- _What to produce_
After locating the line with "Source: S14 Video" in the data that follows, return it and every later line exactly, up to and including the line with "Continued from: Frame 193, 5:08:00".

- _Extracted material_
━━━━━━━━━━

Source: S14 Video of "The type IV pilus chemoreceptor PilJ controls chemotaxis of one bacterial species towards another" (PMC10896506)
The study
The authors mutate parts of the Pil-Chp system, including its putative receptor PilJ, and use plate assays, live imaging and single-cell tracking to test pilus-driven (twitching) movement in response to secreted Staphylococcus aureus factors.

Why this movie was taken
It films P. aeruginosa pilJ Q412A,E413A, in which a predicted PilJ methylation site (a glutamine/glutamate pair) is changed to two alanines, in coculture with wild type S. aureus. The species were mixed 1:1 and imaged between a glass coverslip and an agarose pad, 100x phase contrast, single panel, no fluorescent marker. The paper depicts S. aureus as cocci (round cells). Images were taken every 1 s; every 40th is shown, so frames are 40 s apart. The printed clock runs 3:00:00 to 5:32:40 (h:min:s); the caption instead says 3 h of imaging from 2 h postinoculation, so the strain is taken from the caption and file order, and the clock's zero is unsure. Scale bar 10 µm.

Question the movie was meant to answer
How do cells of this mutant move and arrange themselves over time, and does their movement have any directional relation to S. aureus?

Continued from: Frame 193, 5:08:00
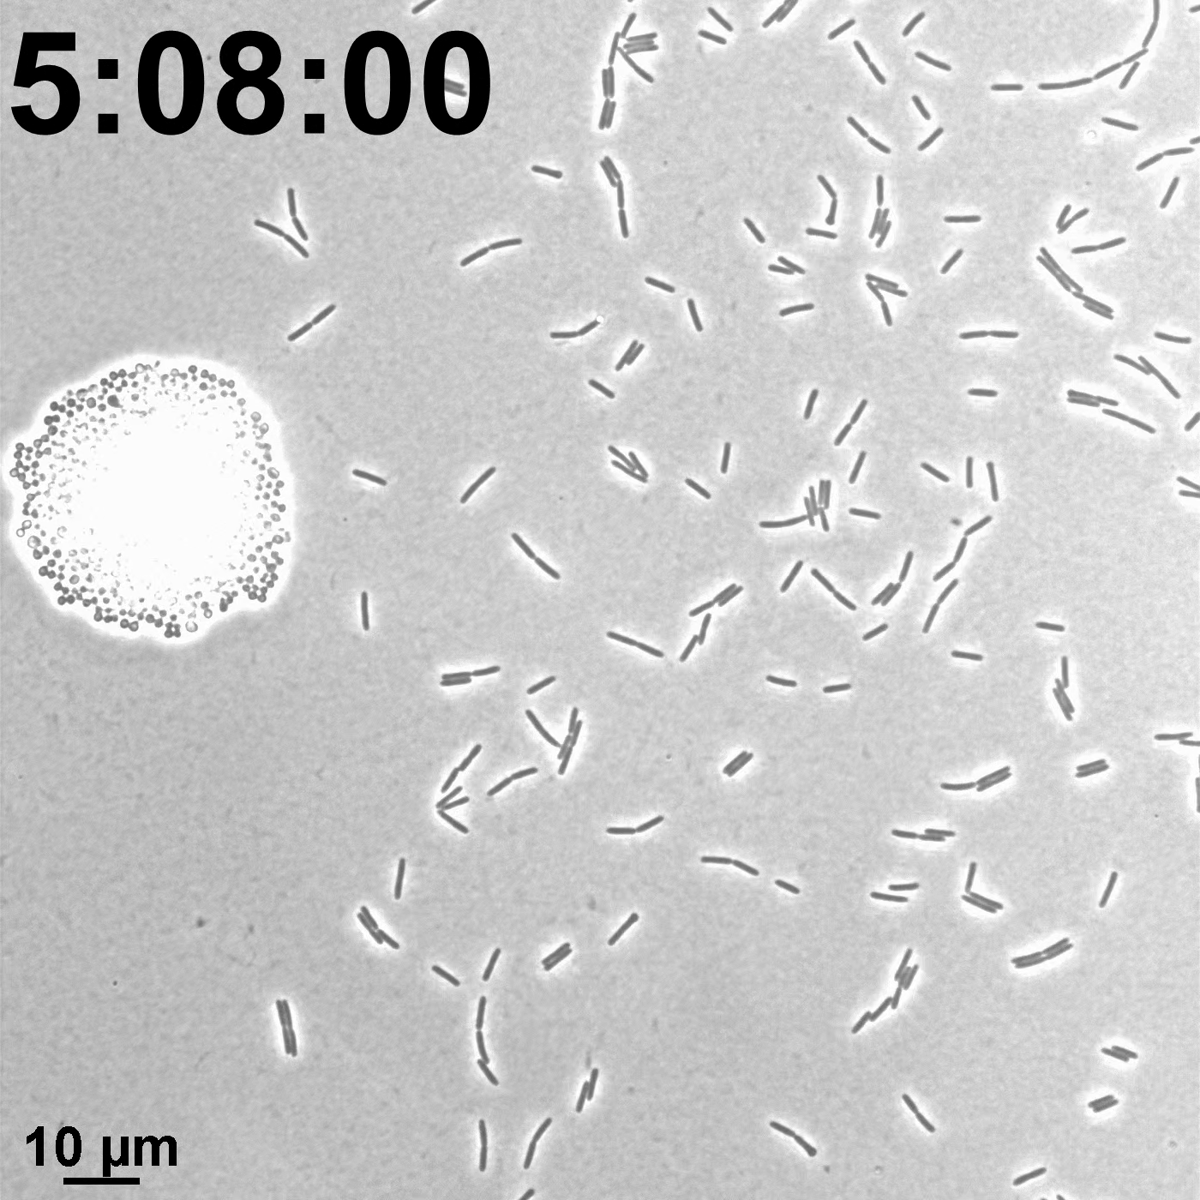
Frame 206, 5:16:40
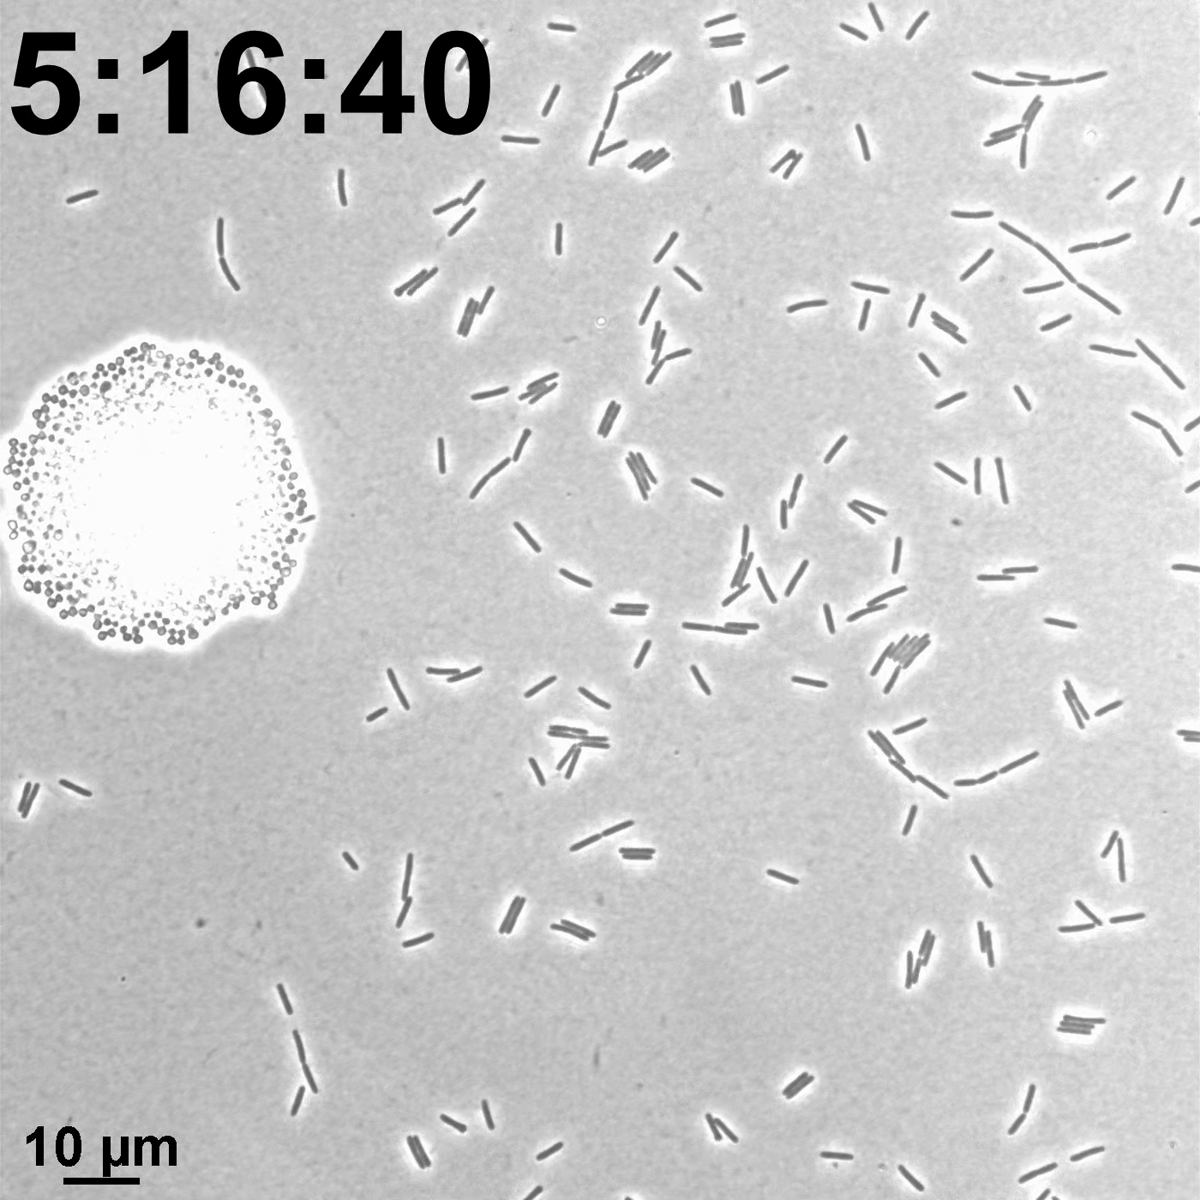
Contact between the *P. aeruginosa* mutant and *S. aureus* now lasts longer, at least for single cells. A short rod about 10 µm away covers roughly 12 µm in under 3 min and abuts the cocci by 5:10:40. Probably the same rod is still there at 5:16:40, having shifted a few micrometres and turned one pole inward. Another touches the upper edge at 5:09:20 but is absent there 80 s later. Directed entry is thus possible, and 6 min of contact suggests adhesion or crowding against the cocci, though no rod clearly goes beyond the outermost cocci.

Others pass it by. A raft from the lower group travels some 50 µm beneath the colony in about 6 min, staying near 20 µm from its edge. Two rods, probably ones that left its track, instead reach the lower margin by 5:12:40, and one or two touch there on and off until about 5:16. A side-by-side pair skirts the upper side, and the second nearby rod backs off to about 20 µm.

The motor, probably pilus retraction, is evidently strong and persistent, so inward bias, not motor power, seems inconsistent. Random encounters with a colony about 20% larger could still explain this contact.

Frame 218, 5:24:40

━━━━━━━━━━

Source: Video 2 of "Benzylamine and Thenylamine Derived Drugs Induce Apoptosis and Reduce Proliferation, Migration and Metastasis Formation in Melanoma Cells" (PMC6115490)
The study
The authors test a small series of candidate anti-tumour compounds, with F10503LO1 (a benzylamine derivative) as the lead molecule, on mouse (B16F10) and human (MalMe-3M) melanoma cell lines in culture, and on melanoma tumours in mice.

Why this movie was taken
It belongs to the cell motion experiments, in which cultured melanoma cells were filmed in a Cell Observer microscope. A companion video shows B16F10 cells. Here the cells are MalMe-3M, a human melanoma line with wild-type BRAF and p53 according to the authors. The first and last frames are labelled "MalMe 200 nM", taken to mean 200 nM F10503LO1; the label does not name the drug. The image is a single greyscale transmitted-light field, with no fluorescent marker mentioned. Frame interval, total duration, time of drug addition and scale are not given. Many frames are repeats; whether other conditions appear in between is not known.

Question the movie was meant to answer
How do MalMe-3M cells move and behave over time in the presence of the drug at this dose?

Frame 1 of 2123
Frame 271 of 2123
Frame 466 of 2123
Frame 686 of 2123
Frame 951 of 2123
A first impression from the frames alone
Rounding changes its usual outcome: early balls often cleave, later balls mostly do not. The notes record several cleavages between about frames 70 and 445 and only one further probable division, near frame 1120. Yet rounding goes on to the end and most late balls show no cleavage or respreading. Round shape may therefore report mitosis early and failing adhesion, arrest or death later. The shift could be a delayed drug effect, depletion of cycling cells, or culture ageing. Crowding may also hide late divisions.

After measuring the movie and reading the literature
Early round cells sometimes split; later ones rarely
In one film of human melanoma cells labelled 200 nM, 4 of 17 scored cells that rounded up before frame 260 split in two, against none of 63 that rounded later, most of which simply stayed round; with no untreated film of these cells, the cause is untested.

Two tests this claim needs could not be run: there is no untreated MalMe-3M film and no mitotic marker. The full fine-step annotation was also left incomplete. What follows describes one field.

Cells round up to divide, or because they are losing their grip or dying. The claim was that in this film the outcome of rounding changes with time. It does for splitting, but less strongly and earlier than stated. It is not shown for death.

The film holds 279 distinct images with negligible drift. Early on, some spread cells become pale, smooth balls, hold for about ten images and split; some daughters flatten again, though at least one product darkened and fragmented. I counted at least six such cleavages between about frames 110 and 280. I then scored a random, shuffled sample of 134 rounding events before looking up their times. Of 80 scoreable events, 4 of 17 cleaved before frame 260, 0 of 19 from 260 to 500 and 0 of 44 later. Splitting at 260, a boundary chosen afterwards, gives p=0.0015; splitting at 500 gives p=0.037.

━━━━━━━━━━

- _Finished exercise_
Source: S14 Video of "The type IV pilus chemoreceptor PilJ controls chemotaxis of one bacterial species towards another" (PMC10896506)
The study
The authors mutate parts of the Pil-Chp system, including its putative receptor PilJ, and use plate assays, live imaging and single-cell tracking to test pilus-driven (twitching) movement in response to secreted Staphylococcus aureus factors.

Why this movie was taken
It films P. aeruginosa pilJ Q412A,E413A, in which a predicted PilJ methylation site (a glutamine/glutamate pair) is changed to two alanines, in coculture with wild type S. aureus. The species were mixed 1:1 and imaged between a glass coverslip and an agarose pad, 100x phase contrast, single panel, no fluorescent marker. The paper depicts S. aureus as cocci (round cells). Images were taken every 1 s; every 40th is shown, so frames are 40 s apart. The printed clock runs 3:00:00 to 5:32:40 (h:min:s); the caption instead says 3 h of imaging from 2 h postinoculation, so the strain is taken from the caption and file order, and the clock's zero is unsure. Scale bar 10 µm.

Question the movie was meant to answer
How do cells of this mutant move and arrange themselves over time, and does their movement have any directional relation to S. aureus?

Continued from: Frame 193, 5:08:00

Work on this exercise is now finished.